The company behind any new console wants to bring all the latest and greatest games on their platform, and Nintendo is no exception. The Japanese console-maker has expressed interest in attracting key external third-party developers to bring their "best and brightest" games onto its new Nintendo Switch hardware.
Nintendo has had a hard time convincing key Western publishers and developers to bring new big-name Western games like Far Cry 5, Overwatch, Star Wars: Battlefront II, Assassin's Creed: Origins and Call of Duty: WWII to the Nintendo Switch. At the same time, however, publishers like EA and Take-Two Interactive are experimenting with Switch support with new games like FIFA 18 and NBA 2K18.
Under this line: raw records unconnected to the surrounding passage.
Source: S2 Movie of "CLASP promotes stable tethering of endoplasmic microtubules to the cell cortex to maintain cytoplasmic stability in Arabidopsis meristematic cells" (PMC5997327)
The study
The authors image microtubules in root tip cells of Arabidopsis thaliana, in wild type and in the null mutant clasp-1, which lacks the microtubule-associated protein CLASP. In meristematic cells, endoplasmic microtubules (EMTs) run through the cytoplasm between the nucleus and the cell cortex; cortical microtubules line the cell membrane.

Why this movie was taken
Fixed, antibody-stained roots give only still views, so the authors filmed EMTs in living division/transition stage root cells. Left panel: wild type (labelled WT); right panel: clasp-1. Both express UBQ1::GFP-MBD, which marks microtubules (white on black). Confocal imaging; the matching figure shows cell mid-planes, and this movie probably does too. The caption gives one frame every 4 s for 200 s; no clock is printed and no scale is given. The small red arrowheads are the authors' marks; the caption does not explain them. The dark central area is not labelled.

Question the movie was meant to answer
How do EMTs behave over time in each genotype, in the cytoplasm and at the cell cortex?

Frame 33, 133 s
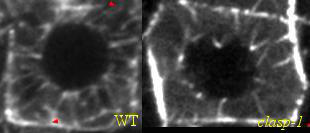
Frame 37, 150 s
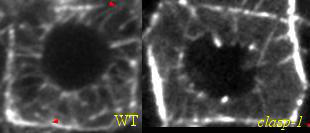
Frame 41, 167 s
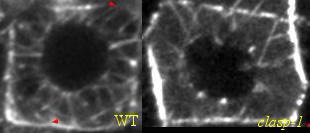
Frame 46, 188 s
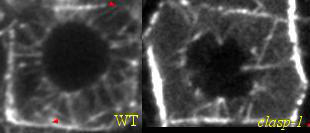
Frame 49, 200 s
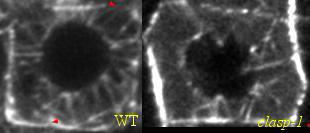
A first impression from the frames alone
A diffuse triangular patch of GFP-MBD forms and then resolves into a branched cluster that puts out an arm. Seen: short EMTs at this edge blur together at 150-154 s, a hazy wedge with drawn-out corners persists at 158-179 s, and it sharpens into a branched cluster by 188 s with an arm toward the side wall by 192-200 s. The haze is not a filament or a point focus. Inference: it could be a group of very short microtubules forming a local organising site, a sheet of microtubules on the sloping nuclear envelope, or polymer below the plane rising into focus. Another diffuse patch at 62-83 s at the nuclear edge higher up also precedes a clear EMT.

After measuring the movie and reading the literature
Hazy microtubule wedge sharpens at nuclear edge
At the edge of the nucleus in one clasp-1 root cell, a hazy wedge of microtubule label appeared within about 12 seconds, stayed for about 20 seconds, then sharpened into a small cluster with an arm; it was seen clearly once, and one plane of focus cannot tell whether microtubules grew there or came into view.

The test that would settle the cause, z-stacks with EB1 or a gamma-tubulin marker, cannot be run on this single-plane movie. What follows separates what is seen from what is inferred.

Seen: in one clasp-1 cell a hazy, three-cornered patch of microtubule label forms at the lower right nuclear edge. Its signal rises about sixfold between 146 and 158 s, stays level to about 179 s, then rises again as it sharpens into a branched cluster with an arm. It is about twice as wide as sharp microtubules nearby, though one fainter filament was nearly as wide. Drift, splicing, saturation and whole-image defocus do not explain it.

The count is small. Of two hazy patches in this cell, one gave this sequence. The other, at 62-83 s, does not precede a new microtubule: that arm was already there for about 40 s, and a sharp kinked cluster turned hazy as the dark nuclear edge retreated. Haze can follow a resolved cluster as well as precede one.

In S6, probably wild type, a faint wedge at a nuclear edge becomes a bright focus and opens into a Y with arms before fading. It resembles patch A only in part, and its blue channel also brightens. So the event is probably not special to the mutant, but no rates could be compared because the detectors failed to isolate haze.

Inferred: the likeliest reading, at about even odds, is a small fan of endoplasmic microtubules on the sloping nuclear surface coming into the plane. The nuclear outline makes its largest step as the patch begins while the walls stay steady, and a separate fragment appears nearby. Against this, the nuclear edge at the patch itself hardly moves, the second patch has no matching step, and blurring the later cluster improves its match only from 0.92 to 0.94. The patch holds label equal to roughly 17-50 pixels of ordinary microtubule, so a few short ones suffice. Local growth is a serious rival at about one in three.

The source paper says these microtubules assemble on the nuclear surface, but the text and figures looked at (Figs 1-3, S2 Fig) do not describe or plot the patch. The nearest paper opened, PMC3212562, already showed GCP2 puncta around the nucleus and EB1 spots leaving its surface in such cells. What remains new is one clear time course of a haze that resolves, most simply an unresolved view of known nuclear-surface microtubules.

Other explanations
1. Local burst of nucleation or growth of short microtubules at the nuclear surface, about 33%. For: sixfold signal rise in 12 s, then an arm; similar order in the S6 event; perinuclear GCP2 and EB1 emergence are known in these cells. Against: 1 of 2 patches only. Signal per px of measured EMTs in this cell is 108-310, so the patch equals about 17-50 px of EMT (about 2-5 um if 0.1 um/px, a scale inferred from nuclear size). Gaining most of it in 12 s needs several ends growing together, or polymer arriving from outside the plane. Not separable here.
2. Collapse or swing of the two pre-existing short EMTs into one spot, about 11%. For: both lie there at f32-36 and the lower fades as the patch rises. Against: integrated signal goes well beyond the object measured before, though that measure took only the largest connected object.
3. Aggregate, membrane or vesicle carrying label, about 6%. Against: it resolves into filaments. In S6 the blue channel also rises from 13 to 28 at f15-19, so membrane or bleed-through is not excluded for that event.
4. Noise, compression or whole-frame defocus: not supported.

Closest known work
Nearest: PMC3212562 (passages opened). Same: Arabidopsis root division-zone cells, GCP2-GFP perinuclear puncta, EB1b spots emerging at the nuclear surface and heading to the cortex (Fig. 3F, Movie S2). Different: other markers, not clasp-1. Left as new: only the time course of a hazy wedge that sharpens into a cluster, seen clearly once.
PMC3842039 (passages opened): perinuclear microtubules nucleate from gamma-tubulin complexes on the nuclear envelope; AtGIP1 dots at minus ends of some. Different: no time course of this kind in the passages read.
PMC5997327 (source, opened): EMTs assemble on the nuclear surface; patch not described.
PMC3916773 and PMC6002977: not opened, search abstracts only.

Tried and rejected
Two detectors for thick or hazy objects at the nuclear edge failed to isolate haze: patch A scores no higher than ordinary foci in clasp-1 or broad WT bases (52 against 34-55), so no event rate or WT/clasp-1 comparison can be given. The blur match was dropped as evidence because the unblurred cluster matches nearly as well. First S6 measurement hit a cell wall and was discarded; redone in a check. Whole-stage focus shift: no support. Not run: nuclear-outline test for the S6 event; search of all S6 nuclei. Literature searches gave nothing closer than PMC3212562.

Other companies seem reticent to support the Switch for many reasons, including the hybrid console's lower-end power, the console's smallish 3.6 million install base due to early lifetime sales, the fact that it can be played entirely offline on-the-go and forgoing any earnings from live services like microtransactions, and the fact Nintendo has yet to implement an attractive online framework that allows for adequate long-term games monetization and facilitates a strong social online network like Xbox LIVE or the PlayStation Network.
Despite these potential drawbacks, Nintendo of America President Reggie Fils-Aime remains optimistic and affirms the company wants the best third-party games on the Switch. "The conversations we have with external partners really is more about, 'How do you bring your current best and brightest content to the platform?' Because again, that's a different situation," Fils-Aime said in a recent interview with Waypoint.
"There weren't many third-party exclusive games for the Wii U, and more of what we want is certainly yes, a Mario + Rabbids type of experience that's new and fresh, but also what we want are the best current games, like a FIFA 18, to come on the platform."
Analyst firm IHS Markit forecasts the Nintendo Switch has sold 3.6 million units worldwide.
Right now it seems too soon to tell if major publishers will treat the Switch is a viable platform for their biggest games. EA is certainly eager to test the waters with FIFA 18, which includes full Ultimate Team support for strong monetization via in-game purchases, and NBA 2K18 will do the same with its MyTeam system.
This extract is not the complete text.